Reese Witherspoon: « assez » des rôles « ingrats » pour des actrices « incroyables »

Reese Witherspoon © Reuters

Reese Witherspoon en a « assez ». La star de « Big Little Lies », avec également Nicole Kidman, Shailene Woodley et Laura Dern, ne supporte plus de voir à l’écran des « femmes au talent incroyable » ne jouer que des « épouses ou petites amies avec des rôles ingrats ».

« Les choses doivent changer.
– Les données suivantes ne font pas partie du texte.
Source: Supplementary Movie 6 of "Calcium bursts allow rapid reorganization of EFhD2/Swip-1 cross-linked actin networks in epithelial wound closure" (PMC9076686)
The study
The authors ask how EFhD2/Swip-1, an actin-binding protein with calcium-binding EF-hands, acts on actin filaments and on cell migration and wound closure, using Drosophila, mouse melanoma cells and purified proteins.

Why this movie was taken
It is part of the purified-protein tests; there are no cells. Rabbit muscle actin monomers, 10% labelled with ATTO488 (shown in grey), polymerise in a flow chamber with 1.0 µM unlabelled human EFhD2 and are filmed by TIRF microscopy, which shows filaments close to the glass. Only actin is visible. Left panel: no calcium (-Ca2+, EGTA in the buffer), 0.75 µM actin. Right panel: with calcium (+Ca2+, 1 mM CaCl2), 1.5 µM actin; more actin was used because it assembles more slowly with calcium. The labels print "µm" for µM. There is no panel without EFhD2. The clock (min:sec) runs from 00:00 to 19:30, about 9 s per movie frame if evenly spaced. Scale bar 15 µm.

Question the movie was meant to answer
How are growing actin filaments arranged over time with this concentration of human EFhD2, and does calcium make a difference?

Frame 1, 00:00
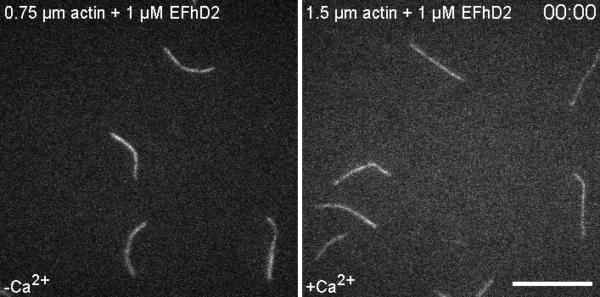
Purified actin is assembling here, with no cell to organise it. ATP-actin monomers first form a nucleus, which is the slow step, and then add to both filament ends, much faster at the barbed end than at the pointed end. EFhD2 is unlabelled, so its action has to be read from how the actin behaves. Earlier work describes EFhD2 and its fly relative Swip-1 as filament binders that can cross-link actin, with EF-hands that bind calcium. If EFhD2 cross-links here, filaments that meet should align and stay together as brighter bundles; if not, they should simply cross. The test is whether calcium changes that outcome, although the two panels also differ in actin concentration and neither has an EFhD2-free control.

At clock zero both reactions are already elongating, with a few well-separated filaments roughly 7 to 12 µm long, or several thousand subunits each, so assembly must have begun earlier. Most are thin, dim and gently curved, as expected for single filaments, which thermal motion bends over about this length. In the close-up, one calcium-free filament is brighter toward one end; that could be early pairing, but lying closer to the glass would look the same. Neither panel shows a clear bundle, and filaments have barely had partners to meet. The higher haze with calcium fits its larger labelled monomer pool.

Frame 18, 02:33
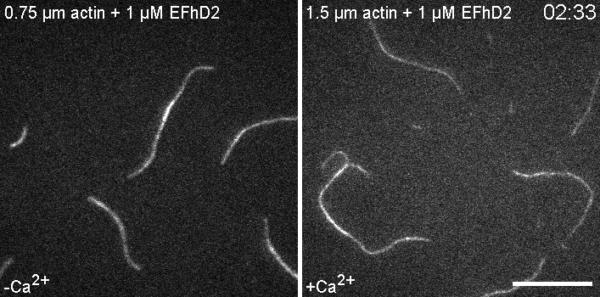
Filaments that meet now stick and align, in both conditions, by two routes. Without calcium, two filaments grew only at their facing ends, by roughly 2.5 µm per minute, so these ends are probably barbed. They touched at about 01:21; by 01:39 their overlap was distinctly brighter, and by 02:33 it was about 5 µm long, with a single thin filament leaving each end. The outer ends hardly moved, so each tip probably kept elongating along its partner. That makes the pair antiparallel and implies that EFhD2 can link opposite polarities.

With calcium, two neighbours touched at about 00:09 and a third joined by 00:36, forming a fork. Its shared stretch then lengthened and brightened while a free arm shortened from 02:06 to 02:33. That is zippering, probably as EFhD2 molecules bridge filaments one after another. So calcium neither prevents pairing nor is needed for it, although earlier assays found that human EFhD2 loses bundling activity without calcium (PMC5156911). Crowding by a buffer polymer, often used in such assays, could also hold filaments together.

Unpaired filaments elongate too: one went from roughly 12 to 18 µm without calcium, another from about 11 to 23 µm with it. The doubled actin could explain that difference.

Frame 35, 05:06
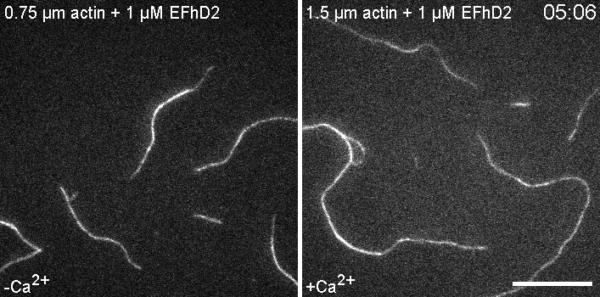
Barbed-end growth is now lengthening the bundles, and filaments that pair stay paired. In the calcium-free pair the bright overlap grew steadily from about 5 to 13 µm while the whole structure stayed about 29 µm long. Sliding would have drawn the outer ends together, so the two inner tips are still elongating past each other. A nearby single filament supports this: one end stayed put while the other gained roughly 5 µm.

With calcium, an arm of the forked bundle met a filament reaching in from beside it, and the two lay aligned as a bright stretch between 02:42 and 03:00, too fast for elongation, so this is alignment and zippering. The bundle's free end advanced about 11 µm, or roughly 4 µm per minute. Its thin side arm bent back by 04:39 and remains looped against the bundle. Two other filaments lay side by side near their ends at 04:21 and had closed into one continuous line by 04:39; because their ends had already passed each other, this is a short aligned overlap rather than end-to-end annealing. Without calcium, two more tips have just met at a sharp corner, too recently to call bundling.

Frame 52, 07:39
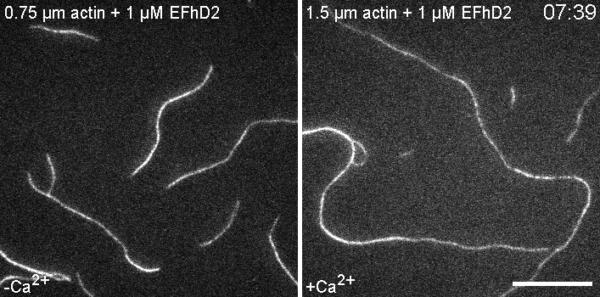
EFhD2-linked filaments keep growing at exposed barbed ends, so pairs become longer and more complete without their ends being capped. In the calcium-free pair, the bright overlap has spread from about 13 µm to nearly all of its 29 µm while the outer ends stayed put, which strengthens the antiparallel reading. Nearby, a short filament has emerged beside another's tip, and both arms of this fork have lengthened outward. If both grow by their barbed ends, they point the same way, so cross-linking probably tolerates either polarity. A short filament also seems to join this structure's far end near 06:00 to 06:18, leaving a brighter stretch. The tips at the sharp corner parted and met again several times before the corner folded shut, so first contacts can fail before bundling takes hold.

With calcium, two more tips touched at 05:42, came apart, and rejoined for good by 06:09. A brighter stretch then spread several micrometres from that meeting point, so one tip is elongating along its new partner rather than annealing end to end. A second tip in the same line advances in the same direction around its partner, as parallel filaments would. Both move at about 4 to 5 µm per minute. The long bundle's end advanced about 13 µm, reaching a neighbour only now. A calcium-free single filament gained about 6 µm; doubled actin could explain the difference.

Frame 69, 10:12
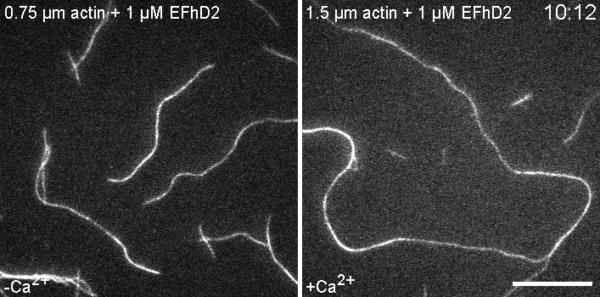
EFhD2 now seems to do two jobs: it zips filaments into bundles where they can align, and it holds them at steep angles where they cannot yet. Without calcium, the two arms of the fork bent together between 09:00 and 09:18 and caught near their tips, enclosing a loop that has since narrowed as the arms come side by side. Because both arms had lengthened outward, this pairing is probably parallel. Two short filaments arrived at the ends of longer ones around 09:00 and now cross them. One of these longer filaments has also attached its other end to a neighbour, making a small network; the changing crossing angles suggest flexible joints. The antiparallel pair's lower end advanced about 5 µm, perhaps one barbed end outgrowing its partner.

With calcium, the looped side arm has folded almost completely onto its bundle. The bundle that reached its neighbour now follows it, and their shared stretch looks brighter, so end growth probably continues along that filament. Calcium still does not block bundling.

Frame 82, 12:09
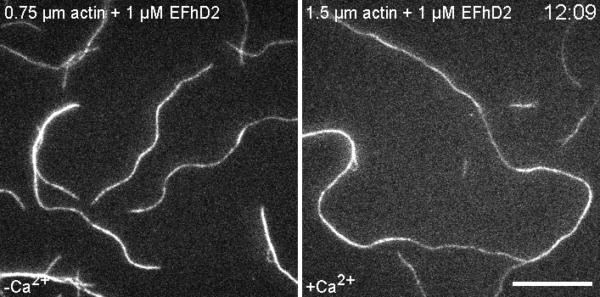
Steep EFhD2-dependent contacts now act as starting points for bundling, and bundles recruit further filaments. Without calcium, the bridging filament swung round its attachment after 10:12, folded through a hairpin and lay along its neighbour by about 11:51, leaving one bright bundle with a small loop. This strengthens the flexible-joint idea: a hinged contact holds partners close until thermal bending aligns them.

The forked pair also closed by 10:48, leaving its two tips splayed. Around 11:33 a third filament caught there. It was already long, so it probably diffused in; between 11:51 and 12:09 the bright shared stretch went from roughly 7 to 14 µm, far too fast for elongation, so this is true zippering. Its unbound tail still splays out. Other new arrivals build small crossed networks, not yet aligned.

With calcium, the long bundle persists but forms no clear new partnership. Few filaments have met it, and one growing or drifting in from below has not yet touched, so this is not evidence of inhibition.

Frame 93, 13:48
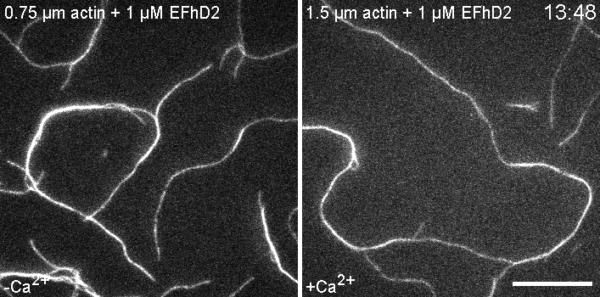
Bundles now knit into a larger calcium-free network. The left bundle's far end reached about 12 µm further between 12:09 and 12:27, too fast for monomer addition, so it probably swung down into the thin illuminated layer or unfolded. By 12:45 its splayed tip had caught the side of a neighbouring long filament or pair, whose lower end in turn reached the left bundle's lower arm by about 13:03. Both junctions still hold at 13:48, closing a mesh roughly 20 to 25 µm across. EFhD2 probably locks such end-to-side contacts, while the left bundle's loose tail has mostly aligned along its partner. A nearby free filament end advanced about 4 µm, so elongation continues.

With calcium, the established bundle also thickens without catching anything new: a brighter stretch advanced several micrometres around its curved end, as if a bound tip is elongating along its partner. The filament approaching from below seemed to touch the long bundle at 12:27 and again at 12:45, but lay clear of it from 13:03 until it met it again at 13:48. Some encounters therefore fail, perhaps with too few cross-links, or the filaments crossed at different heights. One case cannot show that calcium weakens binding.

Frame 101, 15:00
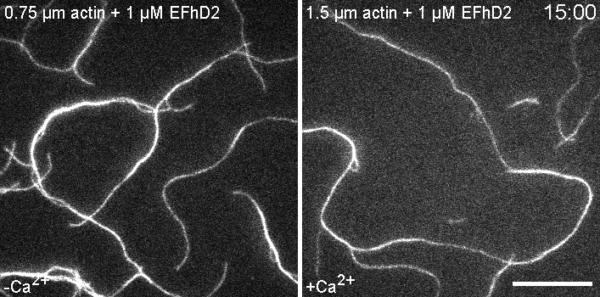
Contacts now spread the calcium-free mesh outward while its older joints hold. At 13:57 the mesh's upper filament spanned a gap of roughly 6 µm to the small crossed network, far too quickly for elongation; a short arm of that network had bent toward it at 13:48 and probably caught its tip. A curved filament appeared on this bridge by 14:06, probably by diffusion; its junction later shifted toward the mesh while its free arm shortened, consistent with EFhD2 zippering it on. The left bundle's lower end also caught another filament by 14:06, and its loose tail caught the mesh corner. Small gaps inside this bundle show that bridging is incomplete. One end has grown about 3 µm past its junction, so cross-linking does not stop elongation.

With calcium, two growing tips met around 14:24 to 14:33 and remain joined in a V. The filament from below stayed in or near contact with the long bundle until 14:33, lay clear of it at 14:42, and was held again by its tip from 14:51. Single end contacts can therefore still be lost and remade here, probably because a tip offers few sites for cross-links, whereas no aligned stretch has come apart.

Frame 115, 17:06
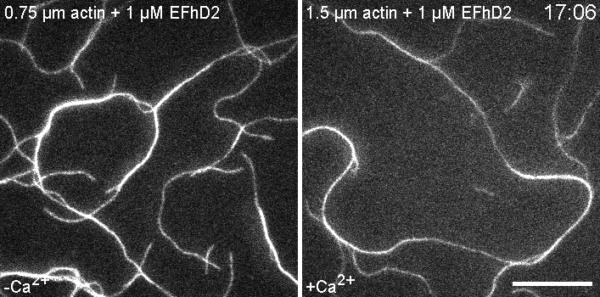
Ends keep elongating beyond EFhD2-held junctions while these junctions recruit more filaments. In the calcium-free mesh, a side arm inside the loop lengthened steadily from about 6 to 11 µm, and the tail past the lower corner from about 4 to 9 µm, so cross-links upstream do not stop barbed-end growth. This tail lay along the neighbouring bundle at 16:03 but had swung away by 16:12, so a single alignment need not lock. Inside the mesh's right-hand bundle, a second tip advanced roughly 6 µm in the same direction as that tail, suggesting parallel partners. The curved filament on the bridge had zipped down completely by 15:36. New filaments caught the mesh's outer side by 16:03 and bridged the single filament to the upper network by 17:06, probably after diffusing into view.

With calcium, recruitment has caught up. One tip of the V grew on and met the long bundle by about 16:21. Another filament joined the bundle's upper stretch, and its fork moved about 5 µm as the shared part brightened, as zippering predicts. A new filament reached the bundle's left side from below, crossed it by 16:39 and now runs along it for a short stretch. The older filament from below is still held only by its tip and arches clear of the bundle, so calcium permits both alignment and plain end contacts.

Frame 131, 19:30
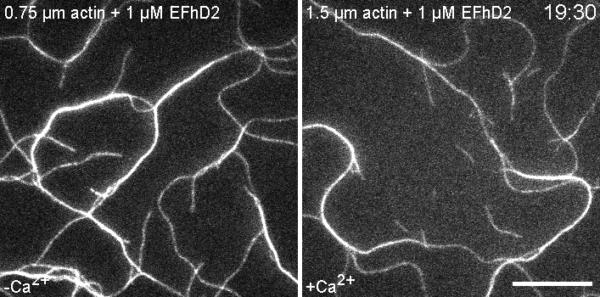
EFhD2-held networks go on growing by two routes, elongation past junctions and capture of new filaments, in both conditions. Without calcium, the loop's side arm grew from about 11 to 16 µm and the corner tail from about 9 to at least 13 µm, seeming to reach the lowest bundle by the end. A filament that had met the left bundle emerged beyond it by 17:33 and extended to about 7 µm. The right-hand bundle's free end joined the central network by 17:33 and stayed there. The mesh bundle's inner tip still flips between lying along its partner and sticking out, so alignment remains reversible at ends.

With calcium, a long filament, probably diffusing in, caught the bright bundle at one end by 18:18 and at the other by 19:03 to 19:12, leaving a loop that narrows like a closing zipper. A drifting short filament was also caught. Elsewhere a short tethered filament was linked to the bundle around 18:00 to 18:18 and again at 18:45 to 18:54, but was apart from it by 19:12, so end contacts remain reversible with calcium too.

Together, these frames show bundling and meshwork with or without calcium; unequal actin and no EFhD2-free panel prevent comparing strength or excluding crowding.

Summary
ATP-actin monomers extend filaments mainly at their barbed ends, and thermal motion brings the filaments together. Contacts then often persist, probably because unlabelled EFhD2 bridges neighbouring filaments. At 00:00 both reactions held thin, separate, already growing filaments. By 02:33 filaments had paired in both, and by 05:06 bright pairs were lengthening. Without calcium, one pair's overlap spread to nearly its full length by 07:39. From 09:00 filaments also stuck at steep angles; some of these joints then hinged, folded and zipped shut (10:12 to 12:09), fastest between 11:51 and 12:09. By 13:03 bundles had closed a mesh, which captured further filaments and kept growing past its junctions until 19:30. With calcium, a bundle formed early, aligned with another filament by 03:00 and zipped up its side arm. By about 08:00 it had joined a long line of overlapping filaments, whose overlaps spread as bound tips grew along their partners. It caught little else until about 14:00, then gained branches, and a filament bound at two places by 19:12. The calcium-free network ended denser in this field, despite half the actin.

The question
The movie answers the question partly. In the presence of 1 µM EFhD2, growing filaments become long, curved bundles joined into a loose meshwork, clearest by comparing 00:00 with 12:09, 15:00 and 19:30. Calcium does not abolish this: pairing is visible by 02:33 to 05:06, and bundles with branches at 19:30. Nor is calcium required, unlike in earlier assays where human EFhD2 lost bundling activity without it (PMC5156911). The calcium-free field looks more cross-linked from 15:00, but one field per condition, unequal actin and chance encounters prevent a ranking. This movie has no EFhD2-free panel. In the study's companion movies of actin alone, at the same two actin and calcium conditions, filaments crossed, lay side by side and often parted again without zipping into lasting bundles. That supports EFhD2 as the cause, although those movies are shorter and become crowded near their end. The movie also cannot show where EFhD2 sits or how much is bound.

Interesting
First, filaments probably bundle in either orientation. One calcium-free pair met by its two growing ends and then lengthened its overlap with stationary outer ends (00:00 to 07:39), as antiparallel filaments would, while fork arms that grew outward later paired. With calcium, two tips in one line advanced the same way along partners. Confidence is moderate to good for the antiparallel pair; two-colour labelling of barbed ends would test it.

Second, steep contacts behave as hinges that can mature into bundles, yet end contacts still come and go in both conditions (without calcium 05:15 to 05:42 and 16:03 to 16:12; with calcium 12:45 to 13:03, 14:42 and after 18:54). Many weak, flexible links could give lasting but remodelable networks. The behaviour is clear, its cause less so; single-molecule imaging of labelled EFhD2, with dimerisation mutants and a crowding-only control, would test it.

Third, calcium-free ends beyond junctions grew about 2 µm per minute, much like free filaments early on, so cross-linking probably neither caps ends nor exhausts monomers. With calcium and doubled actin, tips bound along partners grew at about 3 to 5 µm per minute, close to free ends there. A filament in the companion actin-only movie without calcium grew faster by that movie's clock, so a general slowing by EFhD2 cannot be excluded. By contrast, with calcium a short filament grew only from about 4 to 6 µm between 05:06 and 14:33, roughly a tenth of the rate of its neighbours. Its barbed end may be capped or blocked by the surface, leaving the slow pointed end; confidence is low. Measuring many ends across EFhD2 doses, at equal actin, would help.

Nous devons commencer à voir à l’écran les femmes telles qu’elles sont réellement », et pas seulement « dans des salles de cinéma avec des films à budgets minuscules », a déclaré la vedette et co-productrice de « Big Little Lies », la nouvelle série de HBO, samedi lors d’une journée presse à Pasadena (ouest des Etats-Unis).

Dans cette adaptation d’un roman à succès éponyme, elle retrouve le cinéaste québécois Jean-Marc Vallée, acclamé pour le film oscarisé « Dallas Buyers Club » et avec qui elle avait déjà fait équipe sur « Wild ».

« Nous devons voir à l’écran les vraies expériences des femmes, qu’elles incluent la violence conjugale, les agressions sexuelles, la maternité, les histoires d’amour, les infidélités ou les divorces », a insisté la comédienne de 40 ans, qui a commencé sa carrière à l’adolescence.

Hollywood est régulièrement accusé de ne pas donner assez de rôles substantiels aux femmes, particulièrement celles qui ont plus de 35 ans.

Le rapport 2016 sur la diversité à Hollywood de l’université californienne UCLA, référence sur le sujet, souligne d’ailleurs que la place des femmes dans l’industrie américaine du film régresse.

« Big Little Lies », l’une des séries les plus attendues de la saison, dont le scénario est signé David E. Kelley (« Ally McBeal », « Goliath ») est la première participation importante de Reese Witherspoon à une production télévisuelle.

En plus d’être une des actrices les plus en vue à Hollywood, la comédienne oscarisée pour « Walk the line » est devenue une productrice de premier plan qui s’est donné pour mission de développer des films avec des rôles principaux féminins, comme ceux du film multiprimé « Gone Girl ».

Elle a raconté s’être retrouvée régulièrement pendant des années la seule femme sur les plateaux de tournage, parlant de « syndrome de la Schtroumpfette », une tendance des oeuvres de fiction à ne comprendre qu’un seul personnage féminin.

« Big Little Lies », dont le premier épisode sera diffusé le 19 février, suit un groupe de mères d’élèves d’une école primaire qui se retrouvent liées par un meurtre.

« C’est si rare de trouver cinq rôles au sein d’un même texte et de toutes mourir d’envie de les jouer », a renchéri Nicole Kidman, 49 ans, co-vedette de la mini-série en sept épisodes, dont laquelle jouent aussi Zoë Kravitz et Alexander Skarsgard.

La mini-série a été tournée à Monterey sur la côte californienne (ouest des Etats-Unis), près des côtes accidentées de Big Sur. Le réalisateur Jean-Marc Vallée a souligné que l’Océan Pacifique, « violent, furieux, était une belle représentation », et un symbole du dénouement de l’intrigue.